やがて踏切を越えるとき火曜日
「カンボジアの彼女さんは清峰先輩のこと、怒ったりしないんですか?」
部室の扉に手をかけたそのとき、アルミサッシの向こう側から照夜の声が聞こえた。ドアノブを回そうとしてピタリと止めた。
「カンボジアの彼女」のワードから敬愛する一つ上の先輩の顔を思い浮かべる。それからまもなくして当該の人の焦った声が耳に入ってきた。野球部の部室が入る部活棟は壁が薄く、2人の会話は扉越しにもよく聞こえた。
「か、カンボジアの子とは別れたんだ。
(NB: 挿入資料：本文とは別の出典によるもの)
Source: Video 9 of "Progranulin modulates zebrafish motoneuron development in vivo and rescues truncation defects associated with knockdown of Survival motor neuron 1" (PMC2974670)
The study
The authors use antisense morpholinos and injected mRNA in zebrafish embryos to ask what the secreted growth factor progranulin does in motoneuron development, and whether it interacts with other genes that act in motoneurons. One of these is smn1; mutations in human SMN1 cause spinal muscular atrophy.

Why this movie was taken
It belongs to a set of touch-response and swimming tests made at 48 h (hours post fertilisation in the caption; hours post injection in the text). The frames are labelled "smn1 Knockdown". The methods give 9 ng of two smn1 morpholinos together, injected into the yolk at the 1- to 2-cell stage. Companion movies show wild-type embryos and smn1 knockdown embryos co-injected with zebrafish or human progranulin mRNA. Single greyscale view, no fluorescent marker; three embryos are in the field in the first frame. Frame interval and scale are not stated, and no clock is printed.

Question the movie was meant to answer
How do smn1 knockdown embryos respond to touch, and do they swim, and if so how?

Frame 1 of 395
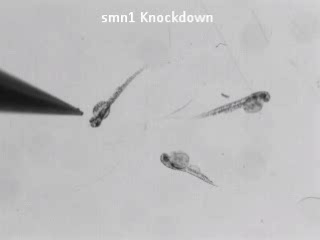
Three two-day-old zebrafish embryos lie at rest, and the test is whether a touch can still travel through their sensory and motor circuits to become swimming. Normally, at this age, Rohon-Beard neurons in the trunk or trigeminal neurons in the head detect touch and excite hindbrain reticulospinal cells, including the Mauthner neurons, and spinal interneurons. Motoneurons then release acetylcholine onto the segmented axial muscle; a strong bend turns the body away, and alternating left-right contractions drive it off.

Smn helps assemble the ribonucleoproteins used in splicing and probably also supports RNA handling in axons. In other zebrafish work, its knockdown leaves motor axons short or abnormally branched, so the motor output is the likely weak link, though general delay or morpholino toxicity could also impair movement.

Before any visible response, each embryo has a pigmented head and eyes, a large remaining yolk and an extended trunk and tail, so gross body form is largely in place; the one below the other two looks shorter, which may be tilt or milder growth. The probe tip sits just beside the head and yolk of the nearest embryo, without clear contact. Stillness alone says little, since healthy embryos also rest between stimuli, and motor axons cannot be seen here.

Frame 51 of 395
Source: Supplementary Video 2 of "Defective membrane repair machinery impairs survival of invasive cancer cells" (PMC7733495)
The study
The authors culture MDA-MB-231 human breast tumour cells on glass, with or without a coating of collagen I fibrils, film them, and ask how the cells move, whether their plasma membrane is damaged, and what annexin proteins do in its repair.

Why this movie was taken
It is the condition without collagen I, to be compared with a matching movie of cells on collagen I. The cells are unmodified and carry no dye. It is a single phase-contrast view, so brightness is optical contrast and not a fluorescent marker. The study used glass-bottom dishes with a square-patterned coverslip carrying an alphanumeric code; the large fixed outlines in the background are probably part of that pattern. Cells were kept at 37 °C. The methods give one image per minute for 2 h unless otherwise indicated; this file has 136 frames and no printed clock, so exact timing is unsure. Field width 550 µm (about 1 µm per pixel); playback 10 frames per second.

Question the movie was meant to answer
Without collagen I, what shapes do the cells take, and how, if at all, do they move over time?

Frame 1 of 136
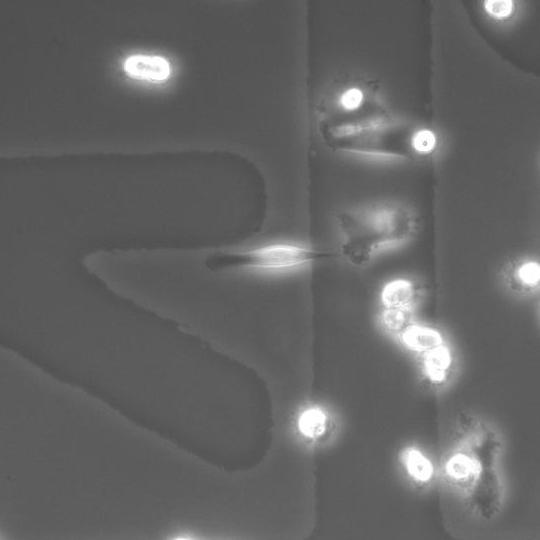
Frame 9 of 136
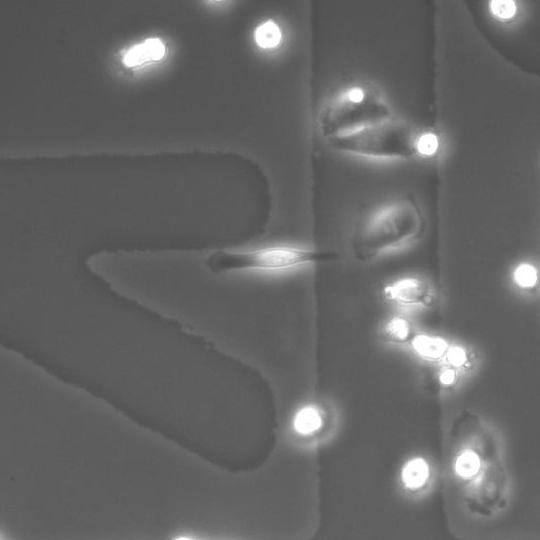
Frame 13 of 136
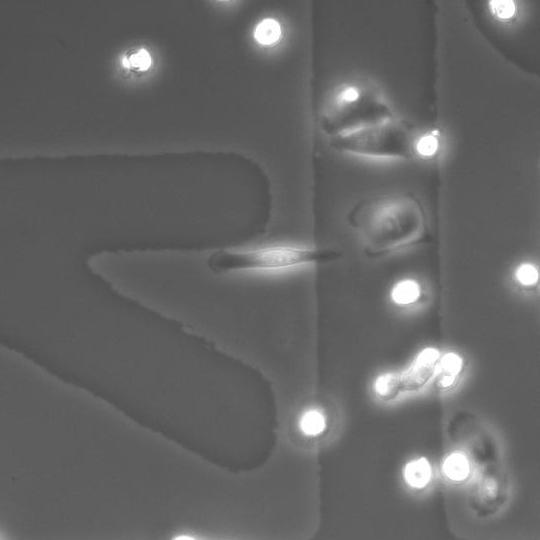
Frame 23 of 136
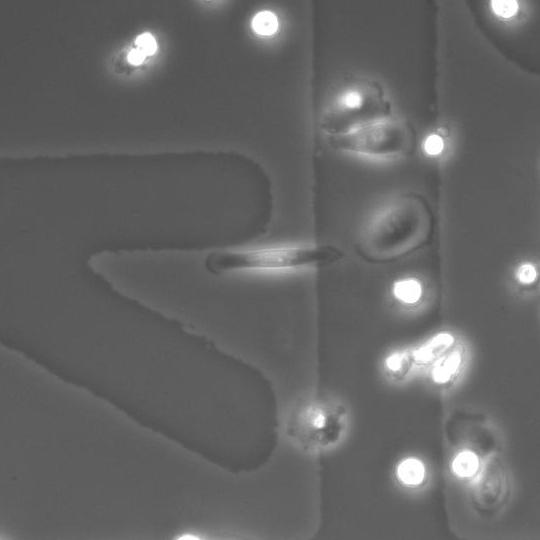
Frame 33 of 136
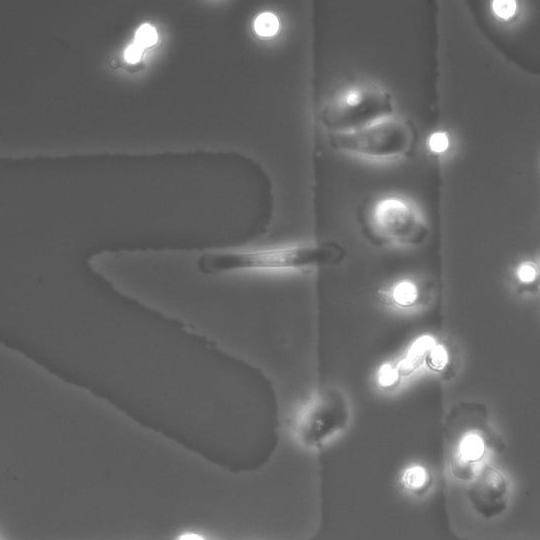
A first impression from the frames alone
The only spindle cell is collinear with a pattern edge and loses its shape as its rear leaves that edge. Seen: the long axis lies almost exactly along the letter's lower outline, with the rear process beside that edge. When the rear pulls in past the end of the arm (37-49), the cell becomes a short oval and then a fan. Known: many cells elongate along grooves and steps (contact guidance). Inference: the spindle may be a topographic effect of the coded coverslip and not a free shape on bare glass, a confounder when comparing shape with the collagen condition. It is one cell, so coincidence is possible.

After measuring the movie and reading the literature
Lone spindle cell beside a pattern edge: probably chance
One long thin cancer cell in this film lies parallel to an outline on the coded glass and shortens when its tail lets go, but its tail sits slightly away from the outline and loosens before leaving it, and long cells in two related films mostly ignore such outlines, so chance is the likelier reading of this single case.

The decisive tests are missing: no second collagen-free wild-type movie, no pattern height, no adhesion marker. The claim rests on 1 cell in 1 movie, so its cause stays untested.

In this field one MDA-MB-231 cell on uncoated glass is a long bipolar spindle while the others are round or spread. The first reader noticed that it lies along a letter outline and shortens when its tail leaves it, and suggested that the pattern holds its shape.

The parallelism is real. After drift correction the arm's straight lower edge runs at -1.7° and the line joining the cell's two processes at about -3.2° from frame 9 to 42. The shortening is real too: from about 140-155 px to about 75-80 px between frames 42 and 47-49, then a fan.

Three details weaken the causal reading. The rear process stays about 10-12 px below the edge in 16 of 16 printed frames, although the halo hides the body and contact there is possible. The arm curves away at x of about 241-245 and ends at about 266, while the cell reaches x of about 320-340 and crosses a perpendicular line. And the tail narrows by frames 38-41 and has recoiled to x = 227 in frame 43, still beside the straight edge, passing its end only at frame 44. This looks like ordinary tail detachment, which is an inference.

Two other movies give no support. On collagen, 1 of 17 near-edge instances was within 10° of the edge, median 57°; on gelatin, in annexin-deficient cells, 1 of 20, median 42°. These were hand-marked, not blind, with repeats of some cells, and coating could mask a weak cue.

Against my reading: so close a match has a chance of about 2-5% for one random axis, although the cell was chosen because it matched. A disc cell straddling another pattern line in the same movie looks longer along that line in frames 95-110 (by eye; not measured). Guidance during spreading, before filming, is also open. I put chance plus tail release at about 70%, and guidance in some form at about 27%.

The paper shows this cell as the blue asterisk in Fig. 1a and plots its track in Fig. 1b, including the short form at 120 min, without mention of the pattern's effect in the passages read. Guidance by etched grooves is well documented, also for this cell line in channels and aligned collagen. As a confounder of the collagen comparison, the point is weak. By inference from Fig. 1a, the movie may run at about 2 min per frame and 0.64 µm per pixel.

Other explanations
1) Contact guidance by relief or an adhesive difference at the code edge, with loss of shape on leaving it (the reader's inference): about 0.15. For: near-parallel axis from frame 9 to 42; the disc cell elongated along another edge (by eye). Against: the gap, the part of the cell beyond the edge, tail release before leaving, no alignment in Videos 1 and 7. Pattern height and chemistry are not given in the passages read.

2) Orientation biased by the edge during spreading, before the movie began, with the later shortening unrelated: about 0.12. It fits the late tail release. Not testable here.

3) Alignment with something else, such as contact with the neighbour to the right, toward which the thin front process reaches in frames 1-5: about 0.03. Against: the process stays straight after that neighbour rounds up.

Artefacts: drift and duplicated frames do not explain the shortening, and the pattern stays sharp by eye through it. Phase halo does hide the body outline.

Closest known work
Nearest opened: PMC10709656. Hs27 fibroblasts on etched quartz grooves 330-1000 nm deep align and elongate. Same: elongation along etched relief. Differs: repeated 2-10 µm grooves and fibroblasts, not one edge; flat controls also had a mean aspect ratio of 4.81, so elongation without relief occurs there.

PMC5997297 (opened): MDA-MB-231 cells guided in 10 µm microchannels and aligned collagen. Same cell line; differs in strong confinement or fibres.

PMC12945560 (opened): gridded-dish protocol; the passages returned describe an engraved coordinate plane used to find cells and did not mention alignment to it.

PMC3504005 (abstract only): silk film edges guide corneal epithelial cells. PMC3086868 (abstract only): keratocyte shape depends on adhesion strength, with a fan at intermediate adhesion.

Left as new: only the possibility that a finder-grid outline biases MDA-MB-231 shape on uncoated glass. These few searches found no paper reporting it, and the evidence here does not establish it.

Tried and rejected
Automatic segmentation of the whole spindle captured only the bright core, giving a mean axis of -8.8° and aspect ratio of 1.5; it was replaced by tracing the dark processes and a span along the axis. Automatic detection of elongated cells failed its positive control: it missed the visible spindle and marked pattern edges. It was rejected for hand-marked axes, which are not blind and include the same cell at more than one time. Video 6 was not scored, because pattern edges are faint and clumps large. The sequence in the Video 3 folder was not scored. The disc cell's elongation along the x = 435 line was not measured. No formal near-versus-away test was run, as the instances are not independent.

よくないだろ?二股なんて」
「そうなんですか……彼女さんは理解されたんですか?」
「おぅもちろん!ケイ〜オシアワセニ〜ってさ!」
「なんで男の清峰先輩を選んだんですか?」
「え、ええ〜?照っちどうした?欲しがるねえ……」
「失礼します、要先輩。……あと、照夜」
戸惑いの色を滲ませた声に手をかけたままだったドアノブに力を入れ扉を開ける。案の定、部活前から冷や汗でビショビショの要先輩とやや前のめりに先輩につめよる、至極真面目な表情の照夜がいた。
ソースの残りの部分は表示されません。